=== Activity ===
Among the records, which lines hold the word "fluorescence"? Pick them out.

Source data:
• • • •
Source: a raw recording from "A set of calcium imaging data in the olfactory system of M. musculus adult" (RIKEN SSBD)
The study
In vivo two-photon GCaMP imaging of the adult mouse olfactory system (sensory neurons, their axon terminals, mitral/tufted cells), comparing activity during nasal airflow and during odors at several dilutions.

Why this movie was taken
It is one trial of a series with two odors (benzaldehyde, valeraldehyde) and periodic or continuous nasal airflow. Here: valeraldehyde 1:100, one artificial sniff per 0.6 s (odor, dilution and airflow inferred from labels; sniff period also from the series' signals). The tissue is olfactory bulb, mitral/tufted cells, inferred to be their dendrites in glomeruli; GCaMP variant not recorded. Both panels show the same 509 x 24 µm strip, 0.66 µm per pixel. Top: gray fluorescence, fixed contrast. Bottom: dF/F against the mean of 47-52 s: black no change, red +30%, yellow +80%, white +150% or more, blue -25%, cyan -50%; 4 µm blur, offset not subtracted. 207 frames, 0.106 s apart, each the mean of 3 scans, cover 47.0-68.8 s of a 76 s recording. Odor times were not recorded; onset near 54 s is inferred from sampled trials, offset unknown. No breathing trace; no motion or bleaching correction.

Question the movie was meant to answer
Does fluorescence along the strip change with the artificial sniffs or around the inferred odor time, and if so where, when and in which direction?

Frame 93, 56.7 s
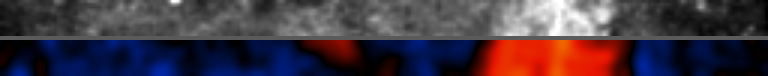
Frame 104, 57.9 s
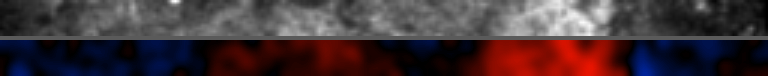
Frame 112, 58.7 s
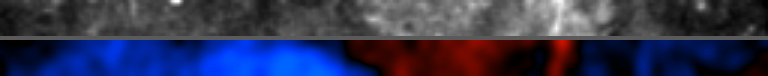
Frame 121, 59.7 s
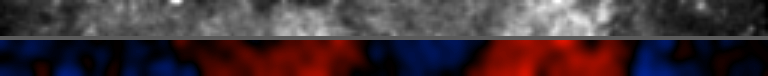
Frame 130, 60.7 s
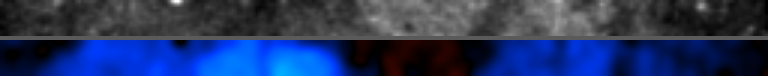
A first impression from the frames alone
Probable odor reverses the sniff-by-sniff order of two glomerular patches, from the first affected sniff. Before odor the second patch trails the fourth by about 20 ms. At 54.7 s it is already about 17% above its mean while the fourth is still about 13% below. It then peaks and falls first on each sniff (57.3, 58.0, 59.3, 60.2 s) until 61.5 s, when the old order returns. Its swing size is nearly kept (about +10/-29% against +/-23%), so the response moves earlier and lower and does not simply shrink. The advance shows on the first affected sniff and both rise and fall are early. Inhibition built up over several sniffs therefore cannot be the whole cause; an earlier, briefer sensory burst is a simpler inference. The mean would then fall although the glomerulus is excited, which fits the notes' report of a calcium increase there under continuous airflow. Mean dF/F could thus misreport the sign of the input.

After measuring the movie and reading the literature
Odor shifts glomerular timing in opposite directions
In both trials of one smell, one spot in the olfactory bulb responded about 50 ms earlier in each artificial sniff and another spot about 55 ms later, which reversed their order while the first spot's average signal fell.

Without odor, each artificial sniff drives a calcium wave in several glomerulus-like patches, and the second patch follows the fourth by 14-18 ms. During valeraldehyde the order is reversed in 10 of 10 sniff windows in each of the two pulsed-airflow trials, and in 0 of 22 odor-free windows in each. Simulated averaging and sampling, with a drop in size but no true shift, give no more than 15 ms, so the display processing did not make it.

The first reader saw the second patch moving. In the steady state that is only half. Timed against the sniff clock, which resumes its old phase after odor, the second patch is 43-58 ms early and the fourth 54-55 ms late; the first patch settles close to its old timing after an initial burst. On the first odor sniff, however, the reader is right: the second patch leads by 140-157 ms and the fourth has not moved. The fourth patch's delay builds over the next few sniffs.

What causes this is untested: there is no blank trial and no recording of sensory input. The second patch exceeds its odor-free cycle in all 11 early-phase frames and falls below it in all 37 late-phase frames across the two trials, which suggests early excitation plus a weaker later response. A true shift and an early burst with a weaker airflow response fit equally. Late inhibition with a raised offset fits almost as well in one trial. The jump on the first sniff also occurs with benzaldehyde, 2 of 2, before that odor silences the patch; a valve contribution to that jump stays open. The 'nearly kept' swing fails on the second sniff, which is reduced to 0.31 and 0.52.

Valeraldehyde lowers the patch's mean in both pulsed trials and raises it in the one continuous trial. Displayed brightness during odor is similar, but baselines differ, so the sign of mean dF/F probably depends on airflow-driven baseline activity. Against this, a glutamate study rarely found suppressed calcium with excited glutamate (PMC8059884).

The nearest opened paper, PMC12506969, summarises the probable source, Iwata 2017, as showing that odors shift the phase of airflow-driven glomerular activity. I could not open the source. The observation is solid for one field and one odor; its core is most likely the source's own result. What may be left is the order in which the two shifts develop and the flow-dependent sign.

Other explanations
1. Late-cycle inhibition as sole cause. For: lower mean and trough, sniff-2 collapse, R2 0.94 in 103. Against: early excess in 7 of 7 and 4 of 4 frames; +36 and +40 SD on the first sniff, before inhibition can build up. About 10%.
2. Valve switch or changed airflow. For: no blank trial; an early first-sniff P2 signal with both odors, 4 of 4 periodic trials, so a valve part in that first jump is open. Against the sustained shift: P1 fixed, P2 early and P4 late in the same sniffs; clock recovers. About 7% for the sustained shift; perhaps 25% for some contribution to the first jump.
3. The reversal is mainly P4's delay. True for about half of the steady shift, false on the first sniff, where P4 moves -6 ms.
4. Circuit origin of P2's early part (disinhibition, external tufted drive): not separable, about 40%.
5. Averaging, sampling, gamma, motion or mixing. Against: simulation bias 0 +/- 4 ms, gamma check, small motion, uniform phase in P2. Under 2%.

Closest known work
Nearest opened: PMC12506969 (passages read). It states the Iwata 2017 result that odors shift the phase of airflow-driven glomerular oscillations. Same: the phenomenon. Differs: it gives no sniff-by-sniff data of this kind in the passages read; its own topic is airflow discrimination.
Iwata 2017 (no PMC id, not opened): probable source.
PMC7378796 (passages read): odor advances putative mitral spikes (269 to 207 ms after inhalation) with raised firing; here the mean calcium falls and another glomerulus is delayed.
PMC3260228 (passages read): most mitral/tufted cells redistribute spikes within the breathing cycle without significant rate change; spikes, not glomeruli.
PMC8059884 (passages read): calcium suppression was rarely seen with excitatory glutamate (2 of 72 in anesthetized mice), which speaks against an excited yet mean-suppressed glomerulus; suppression was measured after slow filtering, without phase.
PMC6597857 (passages read): detection of suppression depends on baseline activity; rapid feedforward inhibition may shape latency.
Left as possibly new: P2's lead present at once while P4's delay builds over sniffs, and the flow-dependent sign of the mean. Neither could be checked against the source.

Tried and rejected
Raw scans are not available; folding on the 0.5984 s clock was used instead. Rejected: offset only, and offset plus gain (R2 at most 0.74). Not rejected: shift against early pulse plus reduced gain; late negative pulse with raised offset in 103. Templates of shifted baseline, continuous-flow response and their sum do not separate. Registration on 98, 99 and 100 failed because the pattern itself changes, so motion is checked only in 102, 103 and 96. Patches 3 and 5 oscillate too weakly for phase claims. On the first sniff P1's large burst gives +74 and +89 ms and -64 and -40 ms on the second, so 'P1 fixed' holds only from about the fourth sniff, the third being -15 and -6 ms. Ten searches did not reach the probable source.
• • • •
=== Written reply ===
It is one trial of a series with two odors (benzaldehyde, valeraldehyde) and periodic or continuous nasal airflow. Here: valeraldehyde 1:100, one artificial sniff per 0.6 s (odor, dilution and airflow inferred from labels; sniff period also from the series' signals). The tissue is olfactory bulb, mitral/tufted cells, inferred to be their dendrites in glomeruli; GCaMP variant not recorded. Both panels show the same 509 x 24 µm strip, 0.66 µm per pixel. Top: gray fluorescence, fixed contrast. Bottom: dF/F against the mean of 47-52 s: black no change, red +30%, yellow +80%, white +150% or more, blue -25%, cyan -50%; 4 µm blur, offset not subtracted. 207 frames, 0.106 s apart, each the mean of 3 scans, cover 47.0-68.8 s of a 76 s recording. Odor times were not recorded; onset near 54 s is inferred from sampled trials, offset unknown. No breathing trace; no motion or bleaching correction.
Does fluorescence along the strip change with the artificial sniffs or around the inferred odor time, and if so where, when and in which direction?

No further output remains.